**YOUR TASK:** What lines in the entries hold the string "focal"? List them.

▼▼▼

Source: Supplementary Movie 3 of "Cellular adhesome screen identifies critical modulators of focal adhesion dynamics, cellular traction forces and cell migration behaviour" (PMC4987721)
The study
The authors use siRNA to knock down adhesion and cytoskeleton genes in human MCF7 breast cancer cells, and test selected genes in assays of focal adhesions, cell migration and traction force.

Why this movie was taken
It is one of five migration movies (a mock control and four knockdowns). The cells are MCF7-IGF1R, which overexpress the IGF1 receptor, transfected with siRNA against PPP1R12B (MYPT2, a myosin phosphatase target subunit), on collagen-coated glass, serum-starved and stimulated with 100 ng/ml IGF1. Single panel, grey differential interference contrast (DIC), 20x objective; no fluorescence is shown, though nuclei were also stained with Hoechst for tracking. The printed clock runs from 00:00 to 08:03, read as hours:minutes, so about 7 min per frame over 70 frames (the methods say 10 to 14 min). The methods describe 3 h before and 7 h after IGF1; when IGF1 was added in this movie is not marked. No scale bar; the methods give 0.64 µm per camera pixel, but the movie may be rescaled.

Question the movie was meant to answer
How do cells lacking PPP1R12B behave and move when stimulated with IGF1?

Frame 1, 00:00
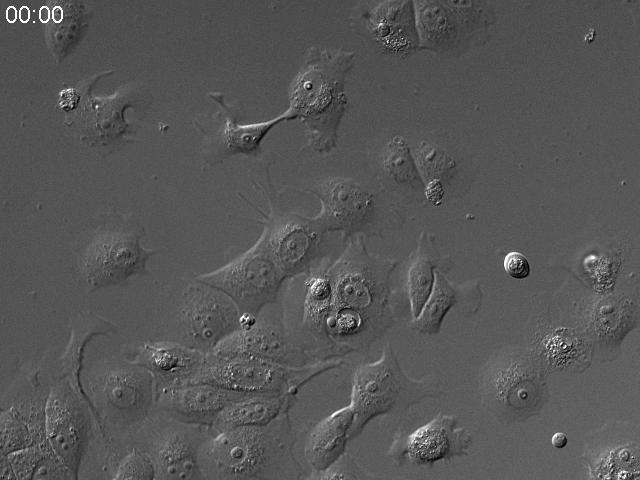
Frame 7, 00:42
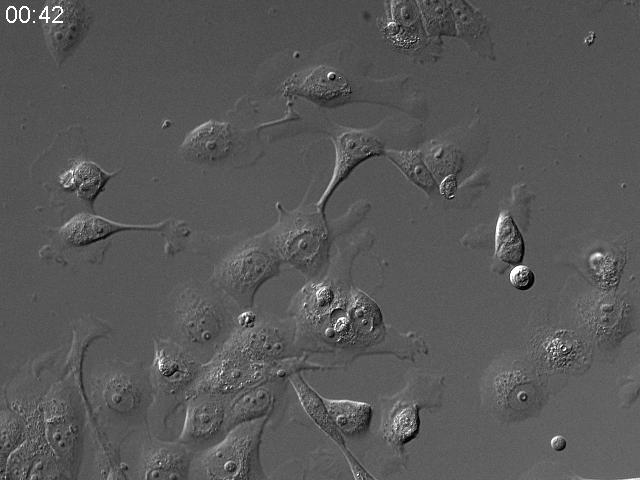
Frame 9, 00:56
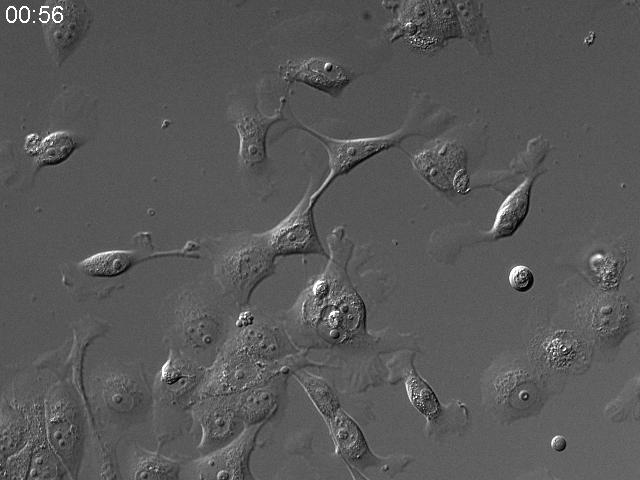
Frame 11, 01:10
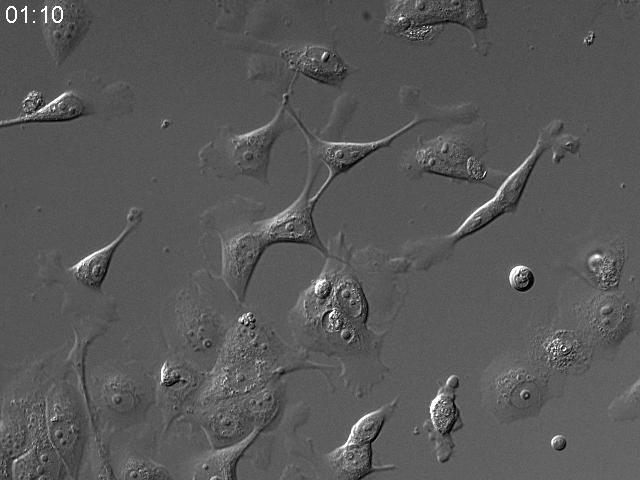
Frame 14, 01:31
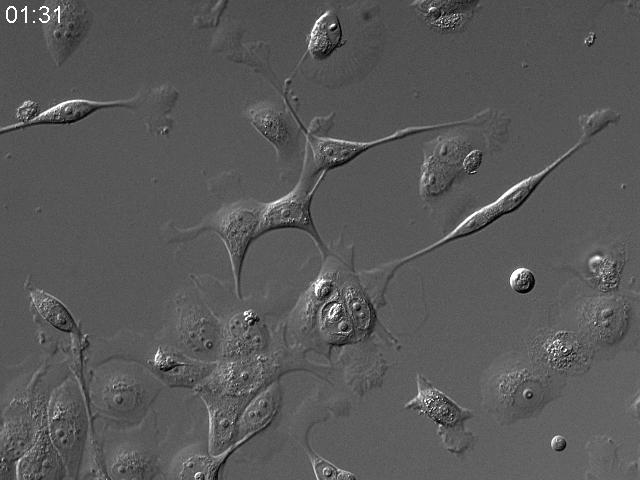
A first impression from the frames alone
The cluster carries two different inclusions, one in a crescent vacuole and one that becomes compact and refractile. Seen: besides the granular body in its crescent-sided space, a second granular rounded body sits on the opposite side from 00:00, shows a bright crescent around 01:52, lies at the lower left by 05:01 and is a smaller, bright sphere through 08:03. The vacuolated body also looks more tightly ringed late on. The cluster remains motile throughout. Known: MCF7 cells form cell-in-cell structures and can take up dead cells. Inference: two internalised cells or corpses at different stages, or one internal and one attached. Entosis driven by myosin would be relevant to a myosin-phosphatase knockdown, but no entry is seen and both were present at the first frame.

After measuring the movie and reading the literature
Two different dead-cell-like bodies ride one cell cluster
A moving group of breast cancer cells carries two granular bodies that look like cell remains, one that appears to sit in a clear pocket and one with no visible pocket that ends as a small bright ball; granular or bright bodies on or in cells also appear in all four other migration movies, including the control.

What cannot be settled comes first. Showing that a body is inside a cell needs DNA, membrane or depth information, which this single-plane DIC movie lacks. My substitutes did not help: a vacuole template found body A beyond background in 0 of 70 frames, a composite template favoured B (23 of 35) over A (16 of 35), and reversed edge shading appeared at A in only 18-23 of 70 frames. An obvious empty vacuole in the mock movie also scored weakly, so these tests are insensitive, but they give no support.

What is seen, in one cluster of one movie, is this. Breast cancer cells sometimes carry remains of other cells, because a neighbour burrowed in (entosis) or a corpse was swallowed. Two granular bodies are present in all 70 frames. A appears, by eye, to lie off-centre in a rounded clear space against a nucleus with one large nucleolus. B ends as a compact bright sphere. Its bright-to-dark distance is 14.0 px in frames 1-13 and 11.2 px in frames 47-70; its contrast hardly changes.

Two points of the first reading need correcting. The bright crescent at 01:52 is not a second vacuole: B is shaded like a raised object in 65-70 of 70 frames, as are a free round cell and a bead. And B cannot be followed as one sphere: in about frames 20-37 a nucleus with its nucleolus occupies the place under a bright dome. The late sphere may be the early body condensed, or a different thing.

The likeliest reading is an internalised cell or corpse for A (about 65%) and a second corpse, inside or stuck on, for B (about 60%). Death, internal position, digestion and origin are inferred, not shown.

Nothing ties this to the knockdown. By eye, granular or refractile bodies on or in cells occur in 4 of 4 other migration movies, mock included; a ringed body beside another granular body is clear in 1 of 4, RAC2. I made no blinded counts, so frequencies are untested. Both bodies predate the recording.

The source paper's searched text returned nothing on engulfment, and Figs. 4-6, S3 and S4 show speeds, adhesions and forces only. The nearest paper opened, PMC5624876, reports entosis in 1.5-2% of adherent MCF7 cells, one to four inner cells per host, two stages within a single host, and shrinkage over hours. Only the siRNA and IGF1R setting is new, with no sign that it matters. This is an ordinary, unresolved example.

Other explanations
1. B early and B late are different things (about 35%). For: a nucleus with a nucleolus occupies B's place in about frames 20-37. Against: a dense bright cap persists near the tracked site and a granular body emerges there at frame 38.
2. B is an adherent corpse on the upper surface (about 50% within the corpse reading). For: raised shading in 65-70 of 70 frames, no gap. Against: late B lies within the cell outline in projection, which an adherent corpse could also do.
3. A is a fluid vacuole with the host's own material (about 15%). For: mock shows an apparently empty round vacuole. Against: A's core is coarse and about 16 px wide.
4. A is a corpse lying on or between cells with a halo, not in a vacuole (about 10%). For: vacuole tests failed. Against: by eye a closed rounded boundary surrounds it in many frames.
5. A is a live inner cell (about 10%). Against: no nucleus seen in the core.
6. Focus or optical artefact: under 5%; both persist 70 frames and move with cells.
7. Knockdown-driven entosis: under 5% on this evidence; not tested.

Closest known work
Nearest: PMC5624876 (opened, passages read), entosis in adherent MCF7 and A431. Same: MCF7 on a substrate, round inner cell in a large vacuole, crescent nucleus pushed aside; 1.5-2% of cells; one to four inner cells; electron micrograph of two inner cells at stages I and V in one host; shrinkage over hours; 9 of 13 inner cells degraded, 4 exited. Differs: there membranes, nuclei and the sequence from entry were documented; no PPP1R12B knockdown or IGF1R line. Left as new: only the setting (PPP1R12B siRNA, IGF1R-overexpressing cells), without evidence that it matters.
PMC9402552 (opened): glucose-starved MCF7, about 5% entosis, LAMP1 and Hoechst, ROCK inhibitor. Differs: starvation of glucose, fixed counts.
PMC6695441 (opened): normal cells take up necrotic neighbours with crescent host nuclei; fits the corpse-uptake alternative. Differs: normal lines.
PMC12524069 (opened): says MCF7 entosis occurs under matrix-deprived conditions, in tension with PMC5624876; mentions ROCK inhibiting myosin phosphatase. No PPP1R12B in passages read.
PMC9102690 (opened): review of entosis and Rho/ROCK.
A search on entosis and myosin phosphatase returned no PPP1R12B entosis paper among its hits.

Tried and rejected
- Low-index sphere template: A beyond null 0 of 70. Composite core-in-vacuole template: A 16 of 35, B 23 of 35 above null 95%. Fixed-radius reversed shading at A: 18-23 of 70. None supports the vacuole, and the shading test is also weak on a visible mock vacuole.
- Best-radius dipole scans: positive at B in 70 of 70 and negative at A in 60 of 70, but they pick the best of many radii, so they are biased; replaced by a check.
- Reading the 01:52 crescent as a second vacuole: rejected, raised shading.
- Smooth continuous shrinkage of B: not accepted, gap in identity in about frames 20-37.
- Knockdown-specific reading: unsupported.
- Drift from a corner region: unusable because cells move through it.

▲▲▲

**RESULT OF THE TASK:**
Source: Supplementary Movie 3 of "Cellular adhesome screen identifies critical modulators of focal adhesion dynamics, cellular traction forces and cell migration behaviour" (PMC4987721)
The authors use siRNA to knock down adhesion and cytoskeleton genes in human MCF7 breast cancer cells, and test selected genes in assays of focal adhesions, cell migration and traction force.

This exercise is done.